(Collected data entries)
========================================================================

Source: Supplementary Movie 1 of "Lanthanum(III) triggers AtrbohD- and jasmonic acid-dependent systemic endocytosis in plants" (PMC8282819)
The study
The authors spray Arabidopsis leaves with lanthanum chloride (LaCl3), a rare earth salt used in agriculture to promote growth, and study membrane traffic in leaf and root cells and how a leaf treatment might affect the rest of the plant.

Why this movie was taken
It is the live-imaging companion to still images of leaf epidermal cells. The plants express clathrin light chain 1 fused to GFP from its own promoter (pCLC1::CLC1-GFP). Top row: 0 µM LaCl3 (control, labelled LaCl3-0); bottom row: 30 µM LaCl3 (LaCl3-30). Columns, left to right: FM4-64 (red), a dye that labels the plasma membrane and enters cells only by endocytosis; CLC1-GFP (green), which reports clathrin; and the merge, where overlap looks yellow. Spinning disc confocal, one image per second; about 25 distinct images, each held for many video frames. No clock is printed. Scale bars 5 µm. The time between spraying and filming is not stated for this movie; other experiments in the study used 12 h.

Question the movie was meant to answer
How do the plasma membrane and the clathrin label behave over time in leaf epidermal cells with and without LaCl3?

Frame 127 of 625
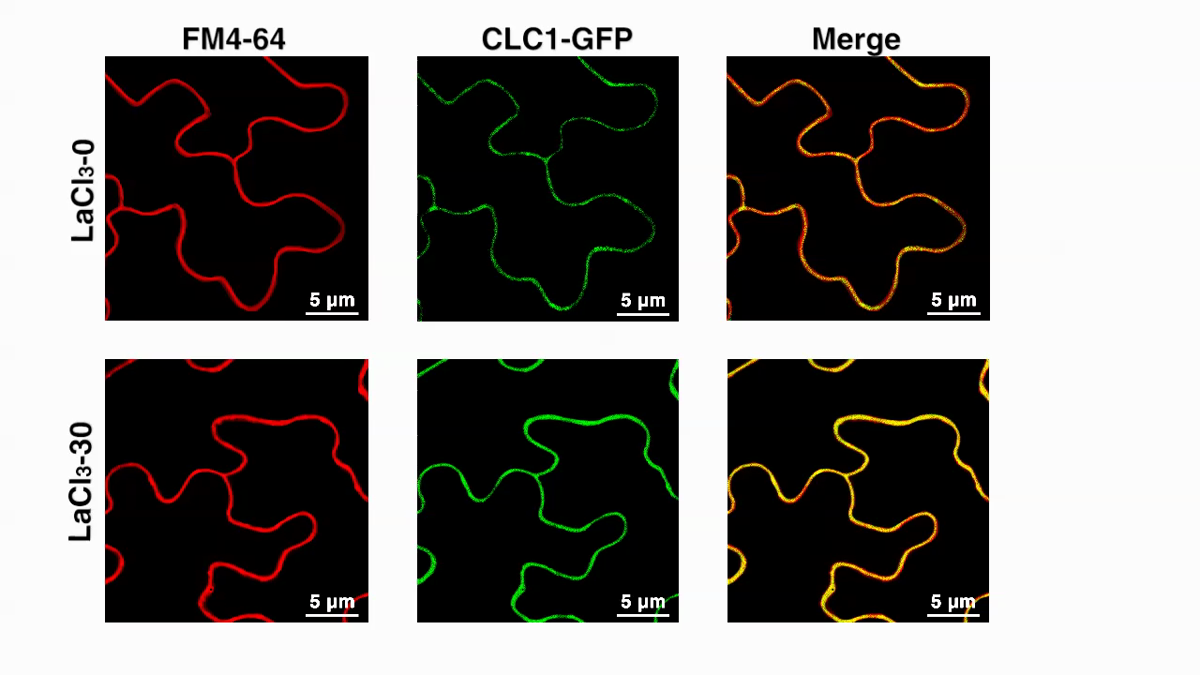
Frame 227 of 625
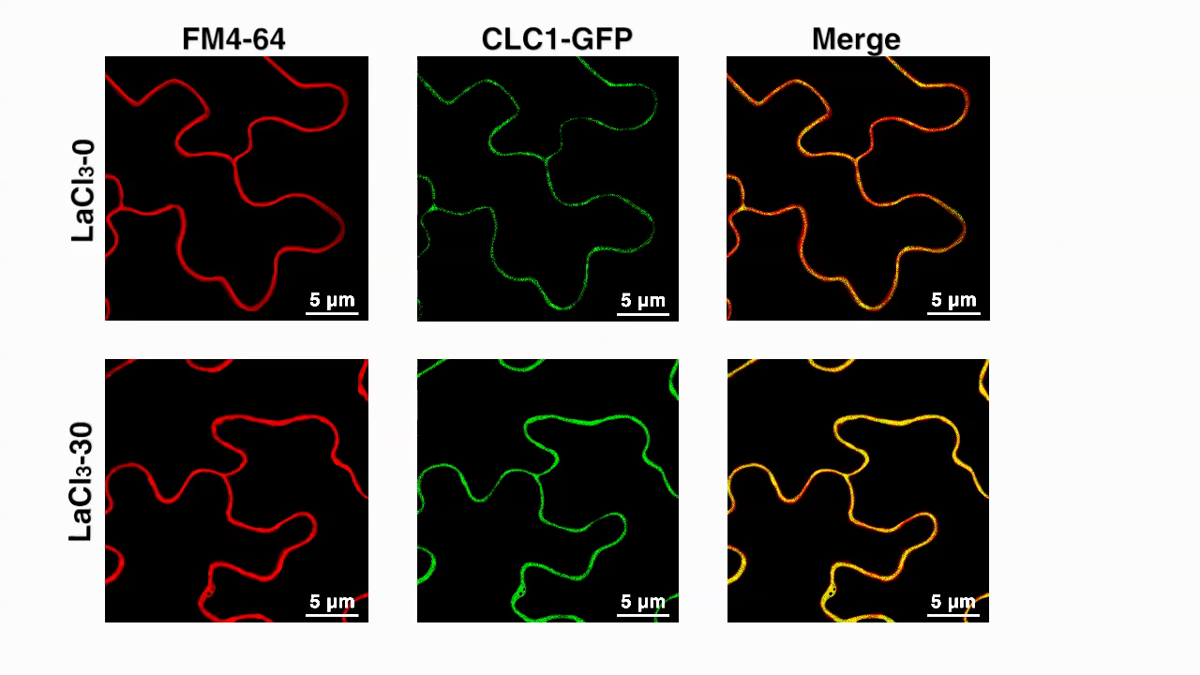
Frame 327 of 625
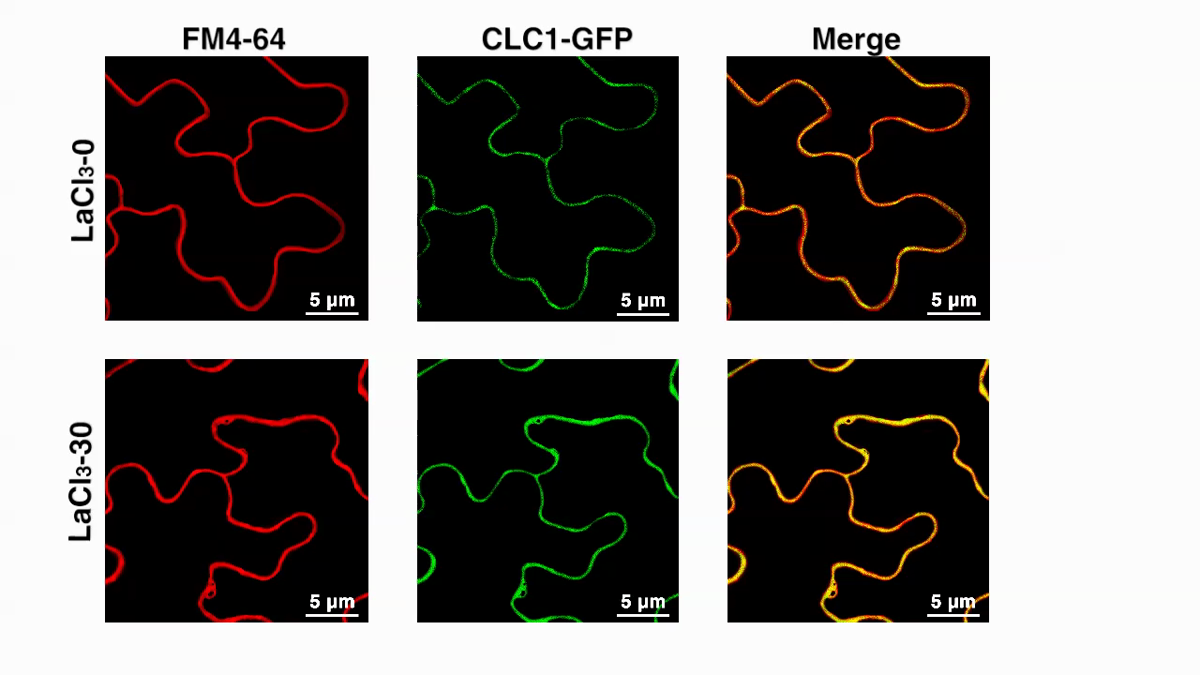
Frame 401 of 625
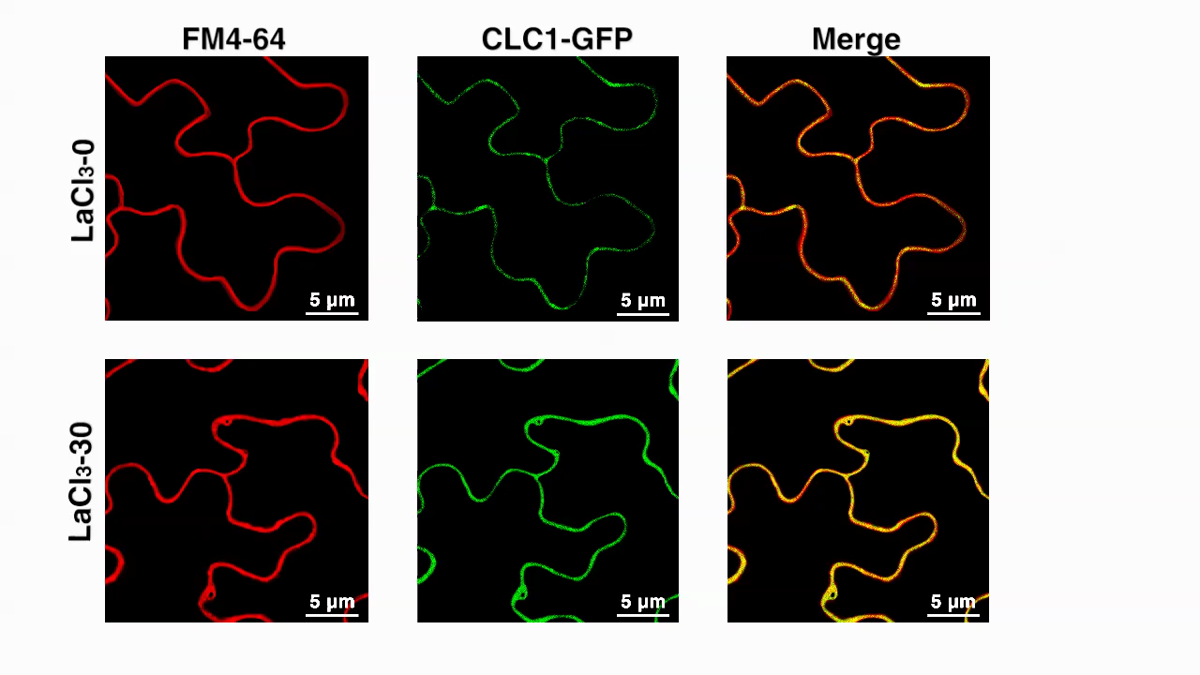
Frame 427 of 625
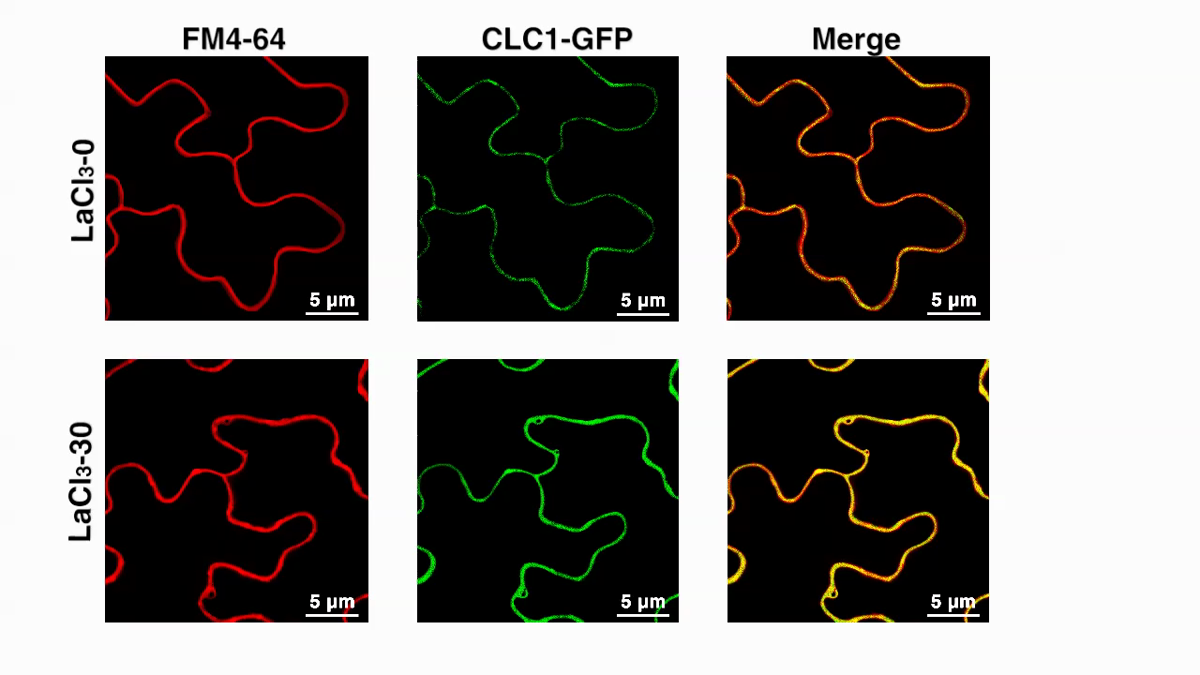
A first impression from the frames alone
Treated pavement cell builds half- to one-micrometre ring structures that stay attached to the cell wall side and remodel within seconds. Both FM4-64 and CLC1-GFP outline dark-centred rings that are held at fixed wall sites for many seconds, change between one and two compartments, and never visibly detach. Measured Arabidopsis clathrin-coated structures are far smaller, so single vesicles do not explain them. Candidates are plasma membrane infoldings or paramural pockets, enlarged TGN or endosomal compartments docked at the cortex, or clathrin-bearing cytoplasm wrapped around an unlabelled organelle such as a mitochondrion, which is about the right size. If they are real infoldings, the treatment could be associated with bulk membrane remodelling that differs from ordinary coated-vesicle uptake. The control shows none, but there is only one field per condition.

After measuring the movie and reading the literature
Clathrin-lined rings grow on lanthanum-treated leaf cell edges
In the one lanthanum-treated leaf field filmed, rings marked by a membrane dye and by clathrin form at three places on the cell edge and no separate ring is seen in any of 25 images; the paper already reports such rings as vesicles, and whether they are open pockets, docked compartments or vesicles is untested.

What cannot be tested comes first. No marker, washout, quenching or z-stack exists for this file, so whether the rings are open pockets, docked compartments or vesicles is inference. There is one treated and one control field, so the movie alone cannot show that lanthanum causes them.

What is seen is solid for two rings. On the lower lobe a bump appears, then a dark hole outlined by membrane dye and clathrin, found in 18 of 25 red and 17 of 25 green images. At the upper-lobe tip a second ring appears and lasts to the end (12 and 13 of 25). A neck site is weaker (5 and 7 of 25). Rims coincide once the panel offset, equal in the control, is allowed for. The control has no hole above one pixel in 25 red and 25 green images, though pasted rings are found 198 of 208 times.

Part of the first description is weaker. The change between one and two compartments is visible by eye, but both colours detect two in only 2 of 25 images, and one-pixel holes also occur in control green, in 12 of 25 images at the low threshold. The lower ring is not fixed: it slides about 0.6 um.

No free ring appears in any of 25 images in either colour, while pasted free rings are found 125 of 125 times. Yet in the last second the lower ring vanishes and its extra green signal goes, with nothing free in view. Release out of plane, collapse or local focal change all fit.

At 0.8-0.9 um by the printed bar, the rings exceed Arabidopsis coated structures of 60-85 nm and the paper's EM means of 150-190 nm. I favour attached or docked compartments, at about one half. Against me, the paper's stills contain free rings, and impairing clathrin nearly abolishes rings, as does TyrA23; these support the authors' endocytic reading, which I raised to one quarter. They also count against a passing organelle. flg22 gives mostly filled dots instead.

Most of this is already in the source paper: circle-like structures, double label, dose, control, and a remark that some exceed 200 nm, with fusion or resolution offered. What remains is narrow: in this single clip the pinching off described in text and legend is not visible. Fungal work gives the same caution about attached membrane invaginations mistaken for vesicles, and cerium gave similar leaf vesicles earlier. Interest is modest.

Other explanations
1. Authors: clathrin-mediated vesicles that bud, pinch off and may fuse. ~0.25. For: clathrin-interference lines and TyrA23 nearly abolish rings; free rings in stills; two compartments then one at A; A vanishes in the last second, which fits release out of plane. Against: 0/25 images show a free ring; size; collapse or a focal change fits equally.
2. Labelled cortical cytoplasm around an unlabelled organelle. ~0.2. For: about mitochondrion size (established knowledge); sliding and 1-s shape changes; a chloroplast lies at the wall in one EM panel. Against: absent or nearly so in the paper's untreated, NaCl, TyrA23 and clathrin-impaired leaves, which also have organelles; FM4-64 marks membrane.
3. Drift, focus, compression or processing. ~0.05 for rings A and B. Against: both channels, pasted-ring test, drift <=0.3 px. For: 1-px green holes occur in control too, so neck and second-compartment detail may be partly noise.
4. Printed scale wrong (modifier, not exclusive). Objective text '1003' NA1.49, presumably 100x; a 16-um camera pixel is recalled, not checked. The noise test was not decisive.

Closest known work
Nearest: PMC8282819 (source, opened): same rings, labels, dose and control; it reads them as vesicles pinching off. Left as new: only the measured lack of a visible free ring in this clip, and the resulting caution.
PMC6391350 (opened): Ce(III) 30/80 uM, Arabidopsis leaf FM4-64 vesicles near the PM at 12 h, none in control; reported <250 nm, no clathrin label.
PMC9781077 (opened): fungal PM macroinvaginations labelled by an FM4-64 analogue mimic endocytic vesicles; same caution, different kingdom, no clathrin or lanthanum.
PMC8211606 (opened): Chara charasomes, immobile FM4-64-labelled PM convolutions.
PMC7012609 (opened): Arabidopsis clathrin-coated structure sizes.
PMC6047128 (search result only): plant multivesicular and paramural bodies.

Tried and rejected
Splice or repeats: image changes are regular; in treated red, best matches are near neighbours. Drift. Detector blindness: pasted rings found 198/208 on control walls and 125/125 at each brightness as free rings. First free-object count was contaminated by edge fragments and bar text; replaced by a check. Whole-field focus for the loss of ring A: the tip ring persists, but local tilt or leaving the plane is not excluded. Camera-pixel test not decisive. Ring-shape differences between colours not read, because red detail is reduced.

========================================================================

* AIM OF THE EXERCISE *
Exactly the lines starting at the one above with "Why this movie was taken" and ending at the one with "Frame 327 of 625" should be printed, and nothing else. Omit the pictures.

* RESULT OF THIS EXERCISE *
Why this movie was taken
It is the live-imaging companion to still images of leaf epidermal cells. The plants express clathrin light chain 1 fused to GFP from its own promoter (pCLC1::CLC1-GFP). Top row: 0 µM LaCl3 (control, labelled LaCl3-0); bottom row: 30 µM LaCl3 (LaCl3-30). Columns, left to right: FM4-64 (red), a dye that labels the plasma membrane and enters cells only by endocytosis; CLC1-GFP (green), which reports clathrin; and the merge, where overlap looks yellow. Spinning disc confocal, one image per second; about 25 distinct images, each held for many video frames. No clock is printed. Scale bars 5 µm. The time between spraying and filming is not stated for this movie; other experiments in the study used 12 h.

Question the movie was meant to answer
How do the plasma membrane and the clathrin label behave over time in leaf epidermal cells with and without LaCl3?

Frame 127 of 625
Frame 227 of 625
Frame 327 of 625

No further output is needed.